» TASK TO COMPLETE: Line by line, print the records exactly as they are, dropping the pictures.
BEGIN DATA EXCERPTS
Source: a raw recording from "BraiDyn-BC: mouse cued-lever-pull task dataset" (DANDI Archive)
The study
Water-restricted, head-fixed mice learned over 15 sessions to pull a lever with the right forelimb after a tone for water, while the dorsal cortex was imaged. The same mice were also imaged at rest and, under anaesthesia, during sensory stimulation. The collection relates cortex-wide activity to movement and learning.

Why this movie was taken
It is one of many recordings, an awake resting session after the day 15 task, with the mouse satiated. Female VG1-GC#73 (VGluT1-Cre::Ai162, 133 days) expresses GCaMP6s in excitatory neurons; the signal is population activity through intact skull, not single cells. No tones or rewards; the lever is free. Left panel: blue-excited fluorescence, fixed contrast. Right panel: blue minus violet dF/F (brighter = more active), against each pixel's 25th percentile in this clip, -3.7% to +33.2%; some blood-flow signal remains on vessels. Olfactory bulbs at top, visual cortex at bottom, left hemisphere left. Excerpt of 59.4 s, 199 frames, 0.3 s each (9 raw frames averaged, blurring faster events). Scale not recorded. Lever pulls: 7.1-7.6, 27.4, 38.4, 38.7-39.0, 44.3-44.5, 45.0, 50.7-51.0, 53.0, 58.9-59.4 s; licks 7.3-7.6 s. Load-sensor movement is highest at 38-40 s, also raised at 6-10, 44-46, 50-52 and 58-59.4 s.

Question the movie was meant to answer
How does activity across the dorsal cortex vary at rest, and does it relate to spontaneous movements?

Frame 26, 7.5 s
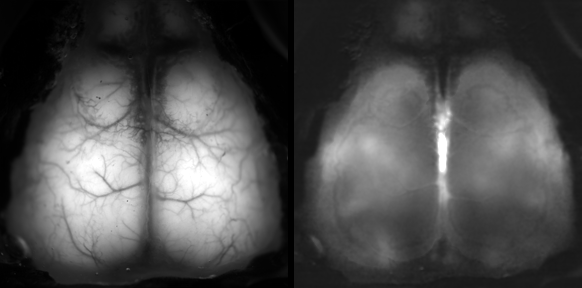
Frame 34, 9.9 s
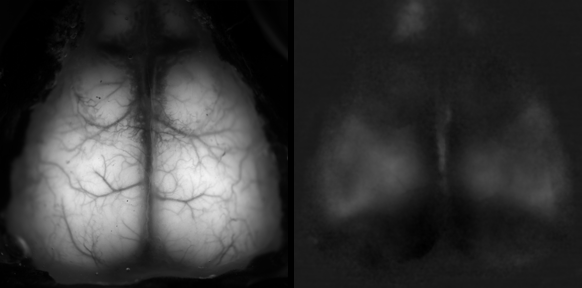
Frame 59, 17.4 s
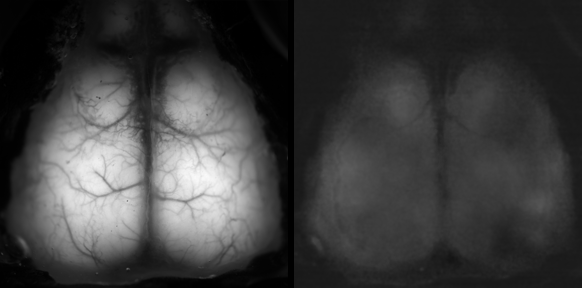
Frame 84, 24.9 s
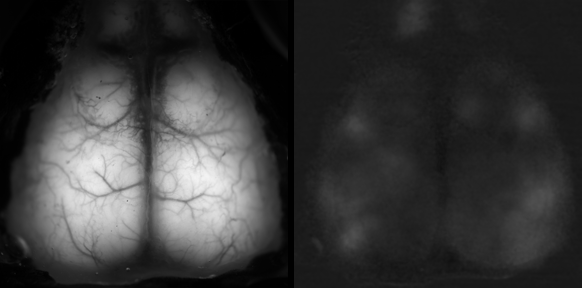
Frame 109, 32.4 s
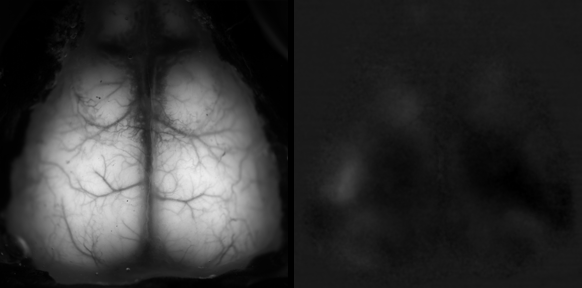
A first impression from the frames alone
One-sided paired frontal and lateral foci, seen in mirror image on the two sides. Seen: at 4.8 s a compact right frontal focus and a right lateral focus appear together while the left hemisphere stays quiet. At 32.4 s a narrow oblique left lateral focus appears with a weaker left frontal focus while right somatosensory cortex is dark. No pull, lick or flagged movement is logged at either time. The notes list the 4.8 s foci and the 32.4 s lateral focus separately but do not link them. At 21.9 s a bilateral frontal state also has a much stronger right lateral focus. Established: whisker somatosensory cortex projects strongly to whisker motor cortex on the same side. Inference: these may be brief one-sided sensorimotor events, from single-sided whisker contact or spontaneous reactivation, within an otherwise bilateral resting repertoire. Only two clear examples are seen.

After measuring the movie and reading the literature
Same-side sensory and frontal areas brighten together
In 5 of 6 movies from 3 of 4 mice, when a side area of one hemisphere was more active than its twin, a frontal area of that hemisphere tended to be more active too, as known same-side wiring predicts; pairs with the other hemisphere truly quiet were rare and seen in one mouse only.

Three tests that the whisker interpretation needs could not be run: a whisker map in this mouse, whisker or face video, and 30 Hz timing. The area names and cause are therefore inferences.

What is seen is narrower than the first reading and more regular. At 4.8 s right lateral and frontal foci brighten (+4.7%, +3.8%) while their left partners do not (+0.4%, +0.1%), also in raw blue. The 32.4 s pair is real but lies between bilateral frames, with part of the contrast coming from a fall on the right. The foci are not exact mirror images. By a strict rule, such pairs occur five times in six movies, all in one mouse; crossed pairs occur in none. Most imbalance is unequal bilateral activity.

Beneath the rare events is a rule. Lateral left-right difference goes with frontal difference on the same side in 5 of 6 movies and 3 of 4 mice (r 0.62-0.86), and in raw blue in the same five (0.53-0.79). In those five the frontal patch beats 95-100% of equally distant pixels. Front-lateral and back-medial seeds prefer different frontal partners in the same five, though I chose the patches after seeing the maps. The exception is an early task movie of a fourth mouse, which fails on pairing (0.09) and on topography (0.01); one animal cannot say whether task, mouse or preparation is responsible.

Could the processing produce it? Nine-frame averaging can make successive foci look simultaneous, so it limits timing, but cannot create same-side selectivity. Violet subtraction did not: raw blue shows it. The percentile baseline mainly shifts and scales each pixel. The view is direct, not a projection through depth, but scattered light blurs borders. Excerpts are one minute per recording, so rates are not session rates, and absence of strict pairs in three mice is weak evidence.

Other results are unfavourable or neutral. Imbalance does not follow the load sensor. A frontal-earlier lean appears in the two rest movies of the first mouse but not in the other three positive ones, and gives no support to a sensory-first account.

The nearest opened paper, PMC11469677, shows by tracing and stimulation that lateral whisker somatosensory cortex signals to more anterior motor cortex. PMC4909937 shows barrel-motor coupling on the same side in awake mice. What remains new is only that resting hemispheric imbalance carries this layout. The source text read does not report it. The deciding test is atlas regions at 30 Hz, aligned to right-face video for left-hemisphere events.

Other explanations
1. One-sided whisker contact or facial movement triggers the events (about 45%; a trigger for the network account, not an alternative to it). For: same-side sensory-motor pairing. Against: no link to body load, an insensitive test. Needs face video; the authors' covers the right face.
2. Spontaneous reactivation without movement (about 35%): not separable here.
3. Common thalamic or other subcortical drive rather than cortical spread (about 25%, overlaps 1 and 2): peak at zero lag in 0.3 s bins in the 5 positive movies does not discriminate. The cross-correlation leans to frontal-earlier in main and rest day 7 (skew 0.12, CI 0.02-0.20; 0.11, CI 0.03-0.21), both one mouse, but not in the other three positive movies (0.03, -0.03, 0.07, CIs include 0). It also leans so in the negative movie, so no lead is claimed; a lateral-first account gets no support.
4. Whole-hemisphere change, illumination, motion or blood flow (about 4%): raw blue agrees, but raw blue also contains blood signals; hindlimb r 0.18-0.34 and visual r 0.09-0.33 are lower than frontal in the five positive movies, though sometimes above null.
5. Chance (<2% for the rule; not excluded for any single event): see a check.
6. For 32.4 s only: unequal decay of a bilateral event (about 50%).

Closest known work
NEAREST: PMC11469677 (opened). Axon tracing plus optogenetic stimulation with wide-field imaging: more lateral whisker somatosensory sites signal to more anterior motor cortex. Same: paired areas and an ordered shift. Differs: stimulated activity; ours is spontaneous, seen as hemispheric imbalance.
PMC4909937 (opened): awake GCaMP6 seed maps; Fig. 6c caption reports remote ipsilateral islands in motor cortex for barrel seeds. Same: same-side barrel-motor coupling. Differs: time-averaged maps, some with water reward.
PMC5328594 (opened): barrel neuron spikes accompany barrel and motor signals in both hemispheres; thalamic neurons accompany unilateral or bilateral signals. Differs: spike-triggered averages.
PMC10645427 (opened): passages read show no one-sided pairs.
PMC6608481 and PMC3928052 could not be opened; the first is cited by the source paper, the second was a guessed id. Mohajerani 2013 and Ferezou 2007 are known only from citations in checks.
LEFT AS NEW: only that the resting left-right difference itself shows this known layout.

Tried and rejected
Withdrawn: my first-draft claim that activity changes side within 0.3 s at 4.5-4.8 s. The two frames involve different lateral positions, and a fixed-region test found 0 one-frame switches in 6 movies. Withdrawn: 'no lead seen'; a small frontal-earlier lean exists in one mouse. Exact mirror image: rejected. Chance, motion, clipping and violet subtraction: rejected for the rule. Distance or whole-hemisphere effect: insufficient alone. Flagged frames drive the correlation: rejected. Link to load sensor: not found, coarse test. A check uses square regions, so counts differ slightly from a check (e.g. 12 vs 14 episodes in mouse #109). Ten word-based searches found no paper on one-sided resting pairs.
END DATA EXCERPTS
» RESULT OF THE TASK:
Source: a raw recording from "BraiDyn-BC: mouse cued-lever-pull task dataset" (DANDI Archive)
The study
Water-restricted, head-fixed mice learned over 15 sessions to pull a lever with the right forelimb after a tone for water, while the dorsal cortex was imaged. The same mice were also imaged at rest and, under anaesthesia, during sensory stimulation. The collection relates cortex-wide activity to movement and learning.

Why this movie was taken
It is one of many recordings, an awake resting session after the day 15 task, with the mouse satiated. Female VG1-GC#73 (VGluT1-Cre::Ai162, 133 days) expresses GCaMP6s in excitatory neurons; the signal is population activity through intact skull, not single cells. No tones or rewards; the lever is free. Left panel: blue-excited fluorescence, fixed contrast. Right panel: blue minus violet dF/F (brighter = more active), against each pixel's 25th percentile in this clip, -3.7% to +33.2%; some blood-flow signal remains on vessels. Olfactory bulbs at top, visual cortex at bottom, left hemisphere left. Excerpt of 59.4 s, 199 frames, 0.3 s each (9 raw frames averaged, blurring faster events). Scale not recorded. Lever pulls: 7.1-7.6, 27.4, 38.4, 38.7-39.0, 44.3-44.5, 45.0, 50.7-51.0, 53.0, 58.9-59.4 s; licks 7.3-7.6 s. Load-sensor movement is highest at 38-40 s, also raised at 6-10, 44-46, 50-52 and 58-59.4 s.

Question the movie was meant to answer
How does activity across the dorsal cortex vary at rest, and does it relate to spontaneous movements?

Frame 26, 7.5 s
Frame 34, 9.9 s
Frame 59, 17.4 s
Frame 84, 24.9 s
Frame 109, 32.4 s
A first impression from the frames alone
One-sided paired frontal and lateral foci, seen in mirror image on the two sides. Seen: at 4.8 s a compact right frontal focus and a right lateral focus appear together while the left hemisphere stays quiet. At 32.4 s a narrow oblique left lateral focus appears with a weaker left frontal focus while right somatosensory cortex is dark. No pull, lick or flagged movement is logged at either time. The notes list the 4.8 s foci and the 32.4 s lateral focus separately but do not link them. At 21.9 s a bilateral frontal state also has a much stronger right lateral focus. Established: whisker somatosensory cortex projects strongly to whisker motor cortex on the same side. Inference: these may be brief one-sided sensorimotor events, from single-sided whisker contact or spontaneous reactivation, within an otherwise bilateral resting repertoire. Only two clear examples are seen.

After measuring the movie and reading the literature
Same-side sensory and frontal areas brighten together
In 5 of 6 movies from 3 of 4 mice, when a side area of one hemisphere was more active than its twin, a frontal area of that hemisphere tended to be more active too, as known same-side wiring predicts; pairs with the other hemisphere truly quiet were rare and seen in one mouse only.

Three tests that the whisker interpretation needs could not be run: a whisker map in this mouse, whisker or face video, and 30 Hz timing. The area names and cause are therefore inferences.

What is seen is narrower than the first reading and more regular. At 4.8 s right lateral and frontal foci brighten (+4.7%, +3.8%) while their left partners do not (+0.4%, +0.1%), also in raw blue. The 32.4 s pair is real but lies between bilateral frames, with part of the contrast coming from a fall on the right. The foci are not exact mirror images. By a strict rule, such pairs occur five times in six movies, all in one mouse; crossed pairs occur in none. Most imbalance is unequal bilateral activity.

Beneath the rare events is a rule. Lateral left-right difference goes with frontal difference on the same side in 5 of 6 movies and 3 of 4 mice (r 0.62-0.86), and in raw blue in the same five (0.53-0.79). In those five the frontal patch beats 95-100% of equally distant pixels. Front-lateral and back-medial seeds prefer different frontal partners in the same five, though I chose the patches after seeing the maps. The exception is an early task movie of a fourth mouse, which fails on pairing (0.09) and on topography (0.01); one animal cannot say whether task, mouse or preparation is responsible.

Could the processing produce it? Nine-frame averaging can make successive foci look simultaneous, so it limits timing, but cannot create same-side selectivity. Violet subtraction did not: raw blue shows it. The percentile baseline mainly shifts and scales each pixel. The view is direct, not a projection through depth, but scattered light blurs borders. Excerpts are one minute per recording, so rates are not session rates, and absence of strict pairs in three mice is weak evidence.

Other results are unfavourable or neutral. Imbalance does not follow the load sensor. A frontal-earlier lean appears in the two rest movies of the first mouse but not in the other three positive ones, and gives no support to a sensory-first account.

The nearest opened paper, PMC11469677, shows by tracing and stimulation that lateral whisker somatosensory cortex signals to more anterior motor cortex. PMC4909937 shows barrel-motor coupling on the same side in awake mice. What remains new is only that resting hemispheric imbalance carries this layout. The source text read does not report it. The deciding test is atlas regions at 30 Hz, aligned to right-face video for left-hemisphere events.

Other explanations
1. One-sided whisker contact or facial movement triggers the events (about 45%; a trigger for the network account, not an alternative to it). For: same-side sensory-motor pairing. Against: no link to body load, an insensitive test. Needs face video; the authors' covers the right face.
2. Spontaneous reactivation without movement (about 35%): not separable here.
3. Common thalamic or other subcortical drive rather than cortical spread (about 25%, overlaps 1 and 2): peak at zero lag in 0.3 s bins in the 5 positive movies does not discriminate. The cross-correlation leans to frontal-earlier in main and rest day 7 (skew 0.12, CI 0.02-0.20; 0.11, CI 0.03-0.21), both one mouse, but not in the other three positive movies (0.03, -0.03, 0.07, CIs include 0). It also leans so in the negative movie, so no lead is claimed; a lateral-first account gets no support.
4. Whole-hemisphere change, illumination, motion or blood flow (about 4%): raw blue agrees, but raw blue also contains blood signals; hindlimb r 0.18-0.34 and visual r 0.09-0.33 are lower than frontal in the five positive movies, though sometimes above null.
5. Chance (<2% for the rule; not excluded for any single event): see a check.
6. For 32.4 s only: unequal decay of a bilateral event (about 50%).

Closest known work
NEAREST: PMC11469677 (opened). Axon tracing plus optogenetic stimulation with wide-field imaging: more lateral whisker somatosensory sites signal to more anterior motor cortex. Same: paired areas and an ordered shift. Differs: stimulated activity; ours is spontaneous, seen as hemispheric imbalance.
PMC4909937 (opened): awake GCaMP6 seed maps; Fig. 6c caption reports remote ipsilateral islands in motor cortex for barrel seeds. Same: same-side barrel-motor coupling. Differs: time-averaged maps, some with water reward.
PMC5328594 (opened): barrel neuron spikes accompany barrel and motor signals in both hemispheres; thalamic neurons accompany unilateral or bilateral signals. Differs: spike-triggered averages.
PMC10645427 (opened): passages read show no one-sided pairs.
PMC6608481 and PMC3928052 could not be opened; the first is cited by the source paper, the second was a guessed id. Mohajerani 2013 and Ferezou 2007 are known only from citations in checks.
LEFT AS NEW: only that the resting left-right difference itself shows this known layout.

Tried and rejected
Withdrawn: my first-draft claim that activity changes side within 0.3 s at 4.5-4.8 s. The two frames involve different lateral positions, and a fixed-region test found 0 one-frame switches in 6 movies. Withdrawn: 'no lead seen'; a small frontal-earlier lean exists in one mouse. Exact mirror image: rejected. Chance, motion, clipping and violet subtraction: rejected for the rule. Distance or whole-hemisphere effect: insufficient alone. Flagged frames drive the correlation: rejected. Link to load sensor: not found, coarse test. A check uses square regions, so counts differ slightly from a check (e.g. 12 vs 14 episodes in mouse #109). Ten word-based searches found no paper on one-sided resting pairs.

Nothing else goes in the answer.